From: "Joseph C T  - NPD, Chennai" <[EMAIL PROTECTED]>

I see that http://www.hcltech.com contains only a Flash animation,
with no alternative for browsers that do not support Flash.  That's
not a good example of compatibility.

         Is there any chance for a scenario like this
         UA1->P1->P2->P3->UA3 ,where P1 and P2 are in the same domain
         and use same realm.

      Yes, such a scenario could easily happen.  The first request will
      cause a 407 at P1.  The UAC will provide an authorization based on
      P1's challenge and re-send the request.  The second request will pass
      P1 and cause a 407 at P2 (assuming that P2 requires a separate nonce).
      That 407 will be returned to the UAC, which will construct a second
      authorization based on the second 407.  The third request will have
      both authorizations, it will pass P1 and P2 and arrive at UA3.

      This is a direct consequence of the rules in RFC 3261.

BTW, it would help if you indented your quoted material, as has been
the standard on the Internet since 1980 or earlier.  The "[Joseph]"
flags do not make your contribution stand out well.
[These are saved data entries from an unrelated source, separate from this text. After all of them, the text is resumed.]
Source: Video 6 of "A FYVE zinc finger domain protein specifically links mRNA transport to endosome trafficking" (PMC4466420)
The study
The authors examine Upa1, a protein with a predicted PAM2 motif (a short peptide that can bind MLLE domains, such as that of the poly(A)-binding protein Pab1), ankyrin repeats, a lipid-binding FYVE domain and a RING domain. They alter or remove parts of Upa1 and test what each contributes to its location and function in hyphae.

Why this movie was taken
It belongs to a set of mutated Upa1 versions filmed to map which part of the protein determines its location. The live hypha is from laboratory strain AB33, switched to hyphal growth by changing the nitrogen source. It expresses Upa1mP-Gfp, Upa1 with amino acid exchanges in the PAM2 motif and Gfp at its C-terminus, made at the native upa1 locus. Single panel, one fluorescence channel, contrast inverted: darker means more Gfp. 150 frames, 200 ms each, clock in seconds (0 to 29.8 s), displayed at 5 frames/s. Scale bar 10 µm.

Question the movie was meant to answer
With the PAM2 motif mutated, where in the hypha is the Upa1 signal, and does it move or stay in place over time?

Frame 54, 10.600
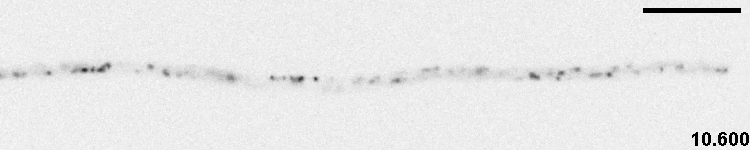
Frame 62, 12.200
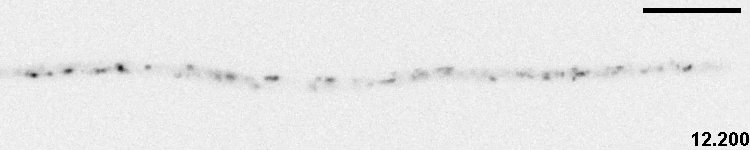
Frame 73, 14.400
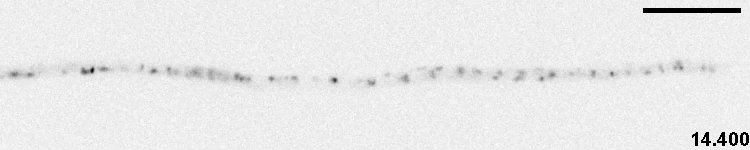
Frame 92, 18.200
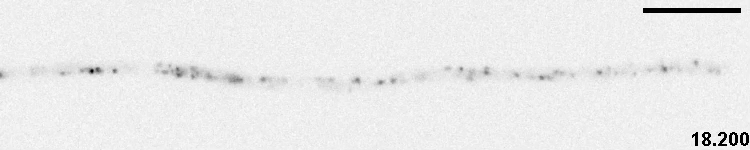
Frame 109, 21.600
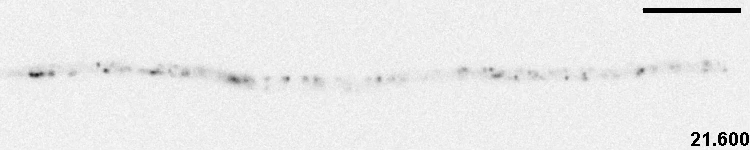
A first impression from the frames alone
Separate episodes of gathering and resting recur at nearly the same rear position. The very intense spot at 11.0 s, the carrier resting from about 14.4 to 20.6 s, a slow or resting spot at about 24.6-28.0 s and the final intense spot in the close-up at 29.8 s all lie within about 1 µm of each other. The 20.6 s departure in between is visible, so this is not one permanently fixed aggregate. If the position itself makes carriers stop and bunch, the transient peaks are not purely random crossings. A local overlap of opposing microtubules, where motors could engage both ways, is one guess; other work describes antiparallel microtubules in the middle of U. maydis hyphae.

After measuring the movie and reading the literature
Repeated stops at one spot, not beyond chance
Of four bright or resting events seen near one point of a fungal thread, two are carriers passing by and two are ordinary stops, and two stops that close together are not more than chance can give.

Two limits come first. The proposed cause, a local overlap of opposing microtubules, cannot be tested because only Upa1 is labelled. And the repeat consists of two stops in one hypha.

Upa1mP-Gfp marks carriers, endosomes according to the paper, that run both ways at about 2 µm/s. The first reader saw four episodes at nearly one place, about 65 µm from the visible end. The positions are right: all four lie within about 1 µm. But only two of four are slow or resting. At 11 s two opposing streams meet; the local signal doubles and falls while the surrounding 6 µm stays nearly constant. At 29.8 s a carrier passes at a steady 1.94 µm/s (R²=0.995). Between these, one carrier rests for about 6 s, and another, probably different, is slow for about 4 s while wandering about 0.9 µm.

Is the place special? A detector that finds the immobile spots of the benomyl movie finds six strong rests in this hypha. Two within a micron are expected in about a third of random placements (p=0.35), or a fifth with a 0.5 µm window. At the site 2 stops go with 12 fast passages, elsewhere 13 with 265: a 3.4-fold excess, p=0.16 even without correcting for the choice of site. Outside the two slow carriers the slow fraction is ordinary (62nd percentile).

Some measurements lean the other way. This is the only one of 54 windows with two stops. Tests fixed at the site reach p<0.05 in three of five settings, though the site was picked from the same data. Mean and variance over the movie peak there, an excess that becomes ordinary only when all named episodes are removed. One further rest would have given p=0.02. So a weak stopping site remains possible, but it is not shown.

Rests of over 4 s also occur in all four moving controls opened (Videos 1, 7, 10, 16), so the PAM2 mutation is not required for resting. Clustered rests appeared in one of the four, at one setting only.

The source paper plots this movie in Figure 4—supplement 1G, where the rest and the 11 s peak can be seen but are not discussed; a second Upa1mP kymograph is in Figure 3—supplement 7D. Pausing and turning on antipolar bundles are established for this fungus. Fixed pause sites are known in worm axons, where at least five pauses and ten passages were required.

Conclusion: real, ordinary stops and crossings, most likely coinciding by chance (about 72%).

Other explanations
A. Weak local stopping site (microtubule end, overlap, obstacle): about 19%. For: two stops and several reversals within 1 µm, point estimate of stopping 3.4-fold. Against: p=0.16 before correction, most carriers pass, no slow ridge at other times. Cause untested.
B. One episode leads to the next: about 8%. For: after the 11.0 s crossing a dark track reaches x≈121 at 12.4 s, and a dark track leads from there back to x≈92 and rests; reversal and crossing at x=121 cannot be told apart. The resting carrier could also hinder others. Against: fast tracks appear on both sides of it and in both directions during the rest, and it had left before the second slow carrier came.
C. Fixed aggregate or camera artefact: <1%. The carrier arrives and leaves, and no line runs through the movie.
D. Effect of the PAM2 mutation: no evidence. Rests occur in wild-type Upa1 (Video 1), and in Videos 7, 10 and 16; frequency between strains was not tested.

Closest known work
Nearest in this organism: PMC4148197 (opened, passages), review: U. maydis endosomes run mostly on antipolar microtubule bundles, hopping reverses direction, and they usually pause before rebinding a motor. Same: pauses and turns. Differs: no micron-sized fixed site.
Nearest to the claimed effect: PMC7873188 (opened, passages), worm axons: places of repeated pausing are taken as microtubule ends, requiring at least 10 passing and 5 pausing vesicles, and most vesicles pass. Here there are 2 stops, below that standard.
PMC5476193 (opened, passages): modelling review, unipolar ends and antipolar centre, hopping and turning prevent clusters.
PMC5482975 (opened, passages): endolysosomes pause at tight microtubule intersections; microtubules were imaged, other cell type.
PMC3762337 and PMC10662051 (abstracts only): pauses and reversals at antiparallel overlaps, and from opposing motors without regulators, in vitro.
Left as new: nothing shown; only the untested possibility of a fixed stopping site in this hypha.

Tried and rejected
First crop and first script missed the hypha or failed. Mean and variance projections look like a hotspot, but the excess largely disappears when the named episodes are left out. First injection control added too few detected rests; repeated with a copy of the real resting carrier, where a third injection merged with neighbours and did not add to the count. Passage counts are lower bounds because tracks overlap. At site-fixed testing 3 of 5 settings are below p=0.05, set aside because the site was chosen from the same data.

   [Joseph] After P1 forwards the first 407 it removes it own authorization
   header from the request.When this reaches at P2 then again P2 will request
   for authentication.This 407 is again given to the UAC through P1.This time
   the UAC sees this as a failure of credentials for the prevoius request and
   sends again to the user to key in the username and password.This willl agin
   the request with one authorization header.Now again while passing through P1
   it strips the authorization header from the request.Will this not create a
   loop?

No, because you're not analyzing the situation correctly.  The *third*
request (described above) will have *two* Authorization headers, one
carrying the nonce given by P1, and one carrying the nonce given by
P2.  P1 may remove the first Authorization (though it really
shouldn't, as doing so can do no good and causes harm in some
scenarios), but it should never remove the second Authorization (as it
is not directed toward P1, as P1 can easily verify).  The second
Authorization reaches P2, and allows the request to pass P2.